▶ [Your instructions] Your answer is one number: the count of lines below that hold the word "signal".

::: Input data :::

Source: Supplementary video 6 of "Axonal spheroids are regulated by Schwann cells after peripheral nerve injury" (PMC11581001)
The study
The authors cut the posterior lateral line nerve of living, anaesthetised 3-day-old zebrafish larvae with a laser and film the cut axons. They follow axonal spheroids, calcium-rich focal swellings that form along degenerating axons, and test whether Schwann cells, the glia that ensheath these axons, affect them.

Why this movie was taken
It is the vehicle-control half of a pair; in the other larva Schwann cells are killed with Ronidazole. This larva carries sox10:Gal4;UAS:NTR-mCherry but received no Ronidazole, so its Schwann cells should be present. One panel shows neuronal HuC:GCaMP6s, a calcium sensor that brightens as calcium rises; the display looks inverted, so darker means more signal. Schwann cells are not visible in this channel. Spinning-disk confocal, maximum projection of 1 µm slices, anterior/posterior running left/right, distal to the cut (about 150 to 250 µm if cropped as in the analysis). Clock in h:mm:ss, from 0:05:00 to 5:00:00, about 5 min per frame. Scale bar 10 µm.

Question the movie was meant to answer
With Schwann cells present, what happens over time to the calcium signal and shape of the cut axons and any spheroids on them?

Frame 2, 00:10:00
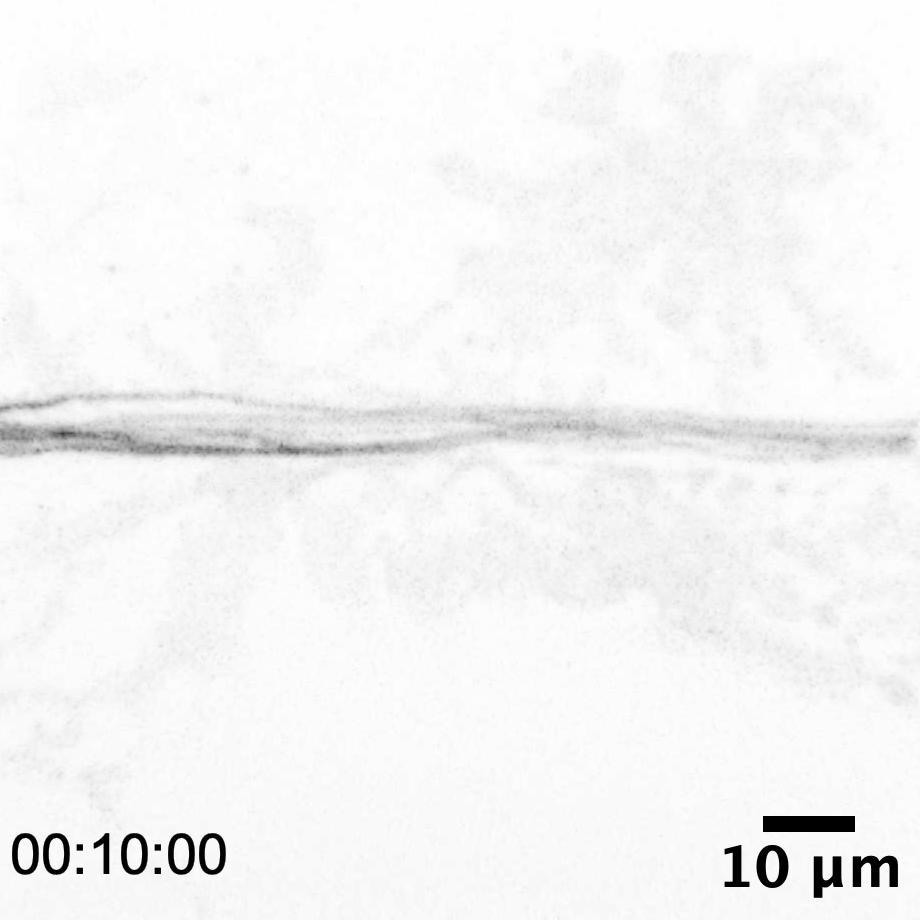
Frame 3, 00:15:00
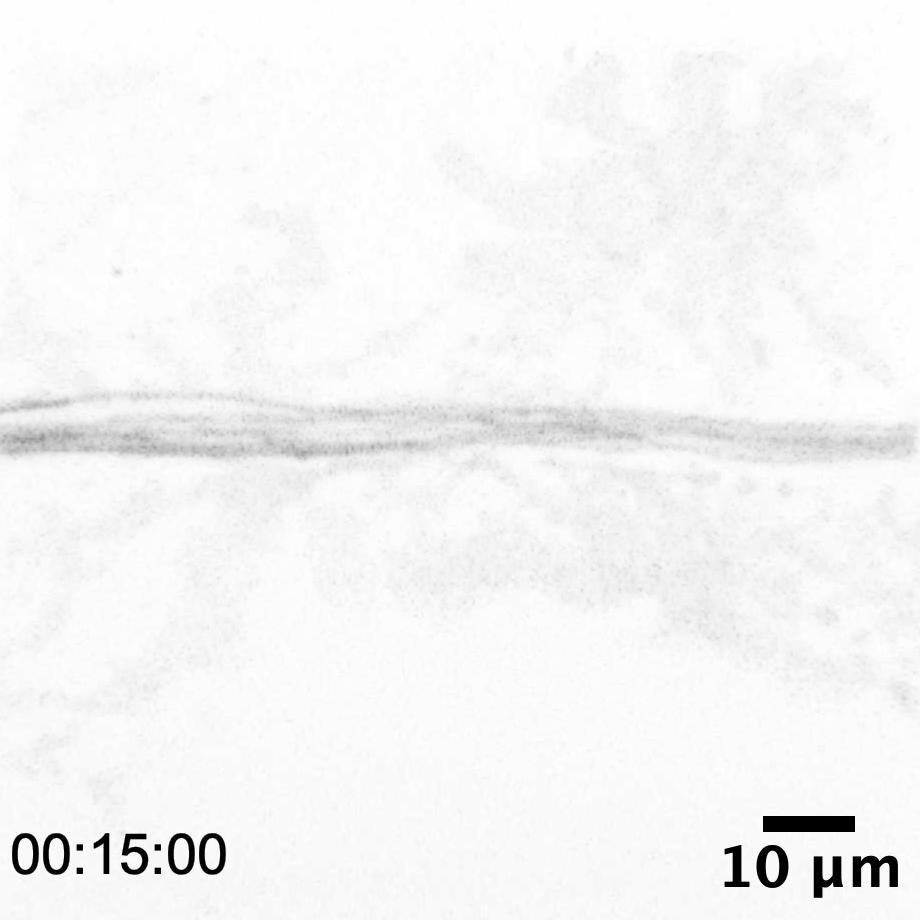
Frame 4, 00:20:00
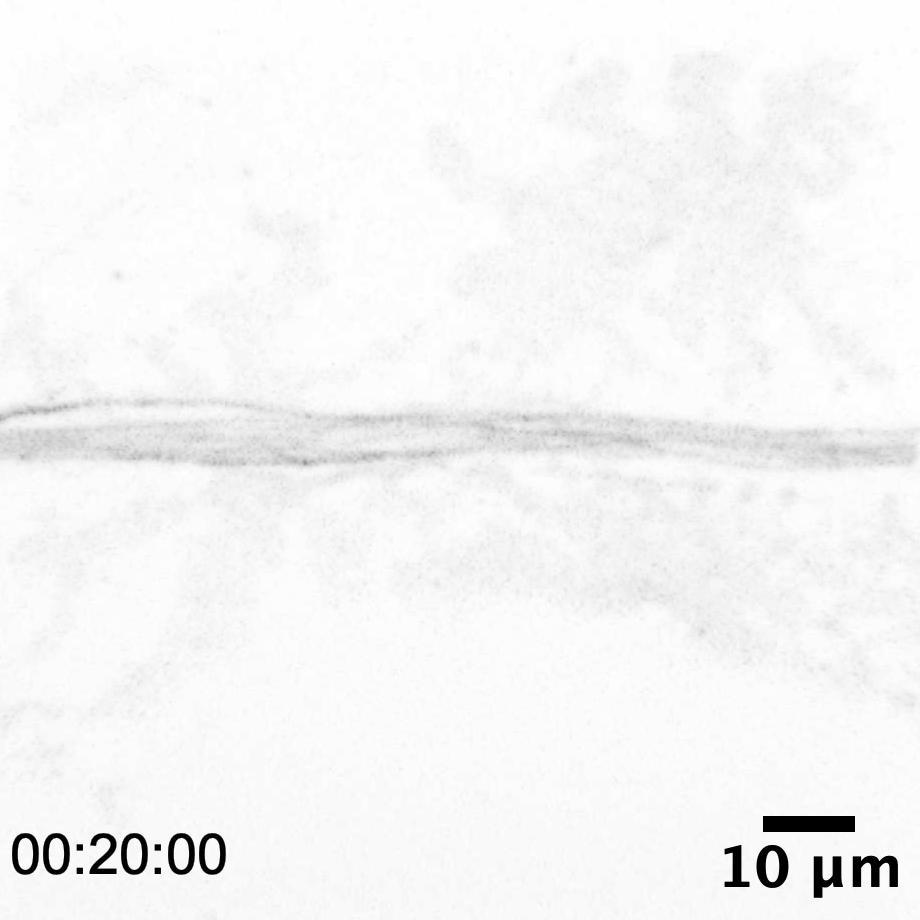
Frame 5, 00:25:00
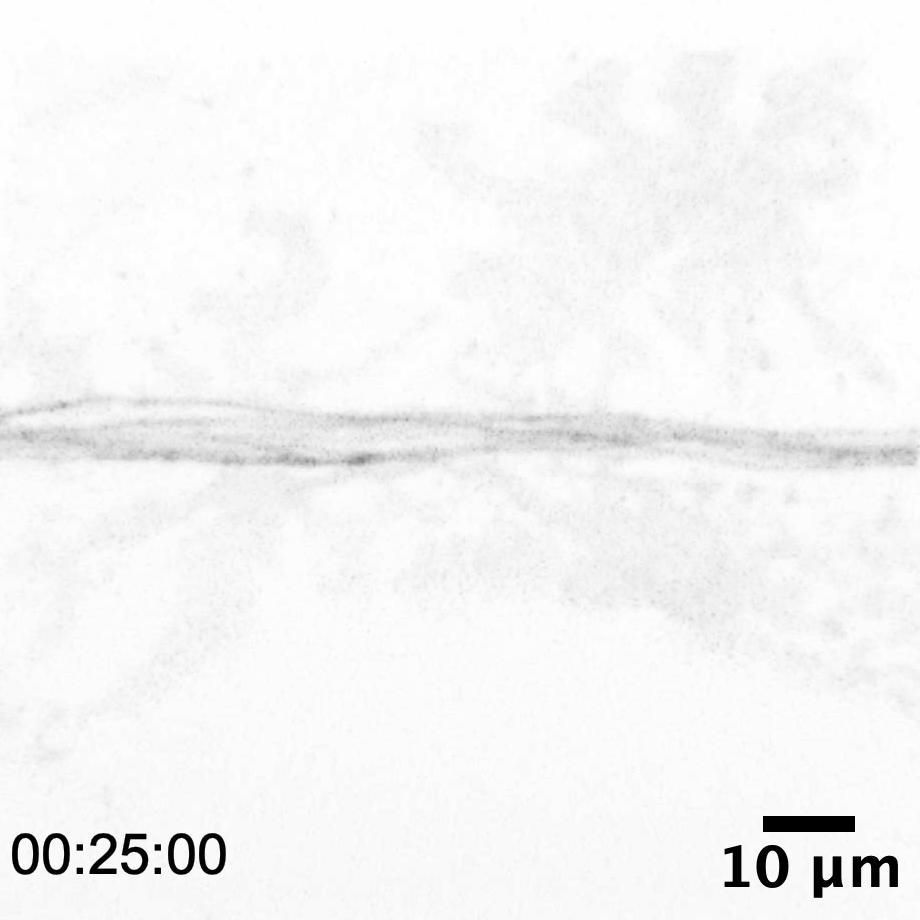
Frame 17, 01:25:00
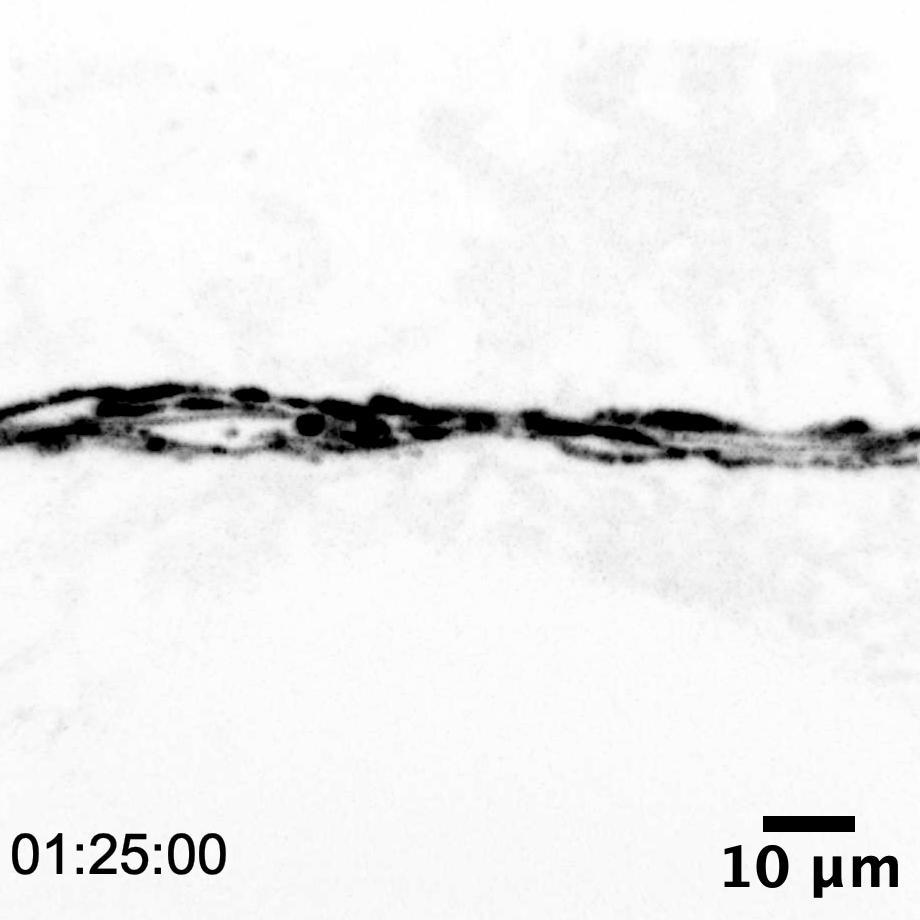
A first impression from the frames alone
The same stretch of nerve repeatedly bears the largest spheroids as different axons fail. A local GCaMP6s patch appears here at 0:25-0:35. Swellings occupy the same stretch at 0:45, two rounded bodies sit there at 1:00, a body about 9 µm long at 1:10 and a large cluster at 1:20-1:25. Several of these seem to belong to different axons. A shared location suggests an extrinsic cue such as a Schwann cell nucleus or boundary, a branch point or local compression, which bears directly on the study's question. Overlap of fibres where they converge could mimic a hotspot.

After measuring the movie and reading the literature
Cut nerve fibres may share swelling spots
In one cut zebrafish nerve, at least two fibres lighting up minutes apart formed their largest early swellings within about 5 µm of each other, but what sets that spot is untested and overlap of fibres is not excluded.

Three tests that would settle this could not be run: z slices for single axons, the Schwann channel for this larva, and more larvae. The cause is therefore untested.

After the cut, axons of the lateral line nerve fail in turn. A few fill with calcium, swell into beads and fade, and then others follow. The first reader saw that one stretch, 30-40 µm from the anterior edge, keeps bearing the biggest beads.

As a description that holds. The thickest column lies at 33-41 µm in 12 of 12 frames from 0:35 to 1:30. The first wave, in the lower lane, peaks at 33.7 µm. An axon in the upper lane lights as a tube at 1:00 and by 1:05 carries a 9.6 µm body at 36.3 µm. A third profile, lower lane, peaks at 38.1 µm but might be the first axon again. Random shifts of all three give p=0.004-0.008, but the stretch was picked after being seen. The clearest two-axon pair alone gives p=0.055, and new swelling at 1:20-1:30 does not recur there. The nerve is also widest at 25-35 µm before swelling, so overlap of fibres remains possible.

Is a Schwann cell the cue? In movie 4 the tallest early body lies on a Schwann soma in the first two waves. Yet newly added swelling follows the somata in only 1 of 4 waves, and just 1 of 6 wave pairs shares sites.

Movie 7 comes from a larva treated to remove Schwann cells. Here 3 of 6 wave pairs share sites, one surviving correction for six tests. Two of the three rest on the fourth wave, where my drift correction had reached its limit. Ablation was not checked in that movie; Fig. 6a shows an empty sox10 channel for a treated larva. This argues, weakly, against Schwann cells as the sole cause.

My reading, inferred at 0.4, is that local geometry or packing gives neighbouring axons the same place to bulge. Nothing here tests that mechanism.

In the parts I read, the paper does not map where spheroids form; it says only that fate shows no obvious relation to location. Several figures and supplements stayed unopened. The nearest paper finds fewer axon fragments in this nerve without Schwann cells, and another shows surroundings placing varicosities on cultured axons. What would be new is site sharing among axons, seen here in one stretch of one larva. It is a lead, to be tested by tracing single axons in many larvae of both treatments.

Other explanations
(1) Schwann soma sets the site: 0.2; not testable in movie 6, which has no Schwann channel. For (movie 4): the tallest early body is at 68.0 and 66.3 µm in the first two waves, soma peak 67-68 µm; mean new swelling is higher within somata in 4 of 4 waves (0.27/0.14, 0.45/0.35, 1.26/0.96, 1.64/1.37 µm). Against: new swelling correlates with somata in 1 of 4 waves (p=0.042; others 0.18, 0.16, 0.15); the fourth wave's tallest new site, 25.0 µm, is off soma; the left soma (3-16 µm) bears no leading new peak in the first two waves. Recurrence in the ablated larva argues against it as sole cause, weakly.
(2) Projection overlap, or one axon relighting: 0.25; cannot be excluded without z. For: baseline nerve is widest at 25-35 µm (6.6-6.7 vs 3.4-6.2 µm elsewhere); baseline predicts f16-18 swelling (r=0.41, p=0.029). Against: f12-14 bodies are separate and in different lanes; baseline does not significantly predict A (p=0.35), B upper (p=0.11) or B lower (p=0.78).
(3) Chance: 0.15; one stretch, post hoc.
(4) Drift, focus or saturation: under 0.05 for f7-14.

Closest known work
Nearest, passages opened: PMC3780720, same nerve; beading then fragmentation, timing varying between axons; fewer fragments without Schwann cells, timing unchanged. What is left as new: several axons sharing a swelling site, seen here in one stretch of one larva.
PMC9406316 (passages opened): cultured CNS axons form varicosities only over holes of the support film; same principle that surroundings set place, but not degenerating.
PMC7508847 (passages opened): calcium-rich spheroids in cultured severed sympathetic axons; no shared site in passages read.
PMC8785443 (opening only): transverse compression induces varicosities. PMC12848573 (opening only): regenerating lateral line axons defasciculate at fixed branching points. Vaquié-type actin spheres are recalled from memory; checks did not find that paper.

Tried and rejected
Drift in the main movie: registration leaves the site. Saturation: small before f15. Baseline brightness as predictor: not significant for A or B, significant for f16-18. Recurrence at f16-18: not found. Schwann soma as general predictor in movie 4: 1 of 4 waves. Site sharing in movie 4: 1 of 6 pairs. Total-thickness correlations in movies 4 and 7 were replaced by newly added swelling because old bodies persist. Correction to my first version: movie 7 registration hit its 60 px limit by f31, not f36.

:::

▶ [Exercise answer] 2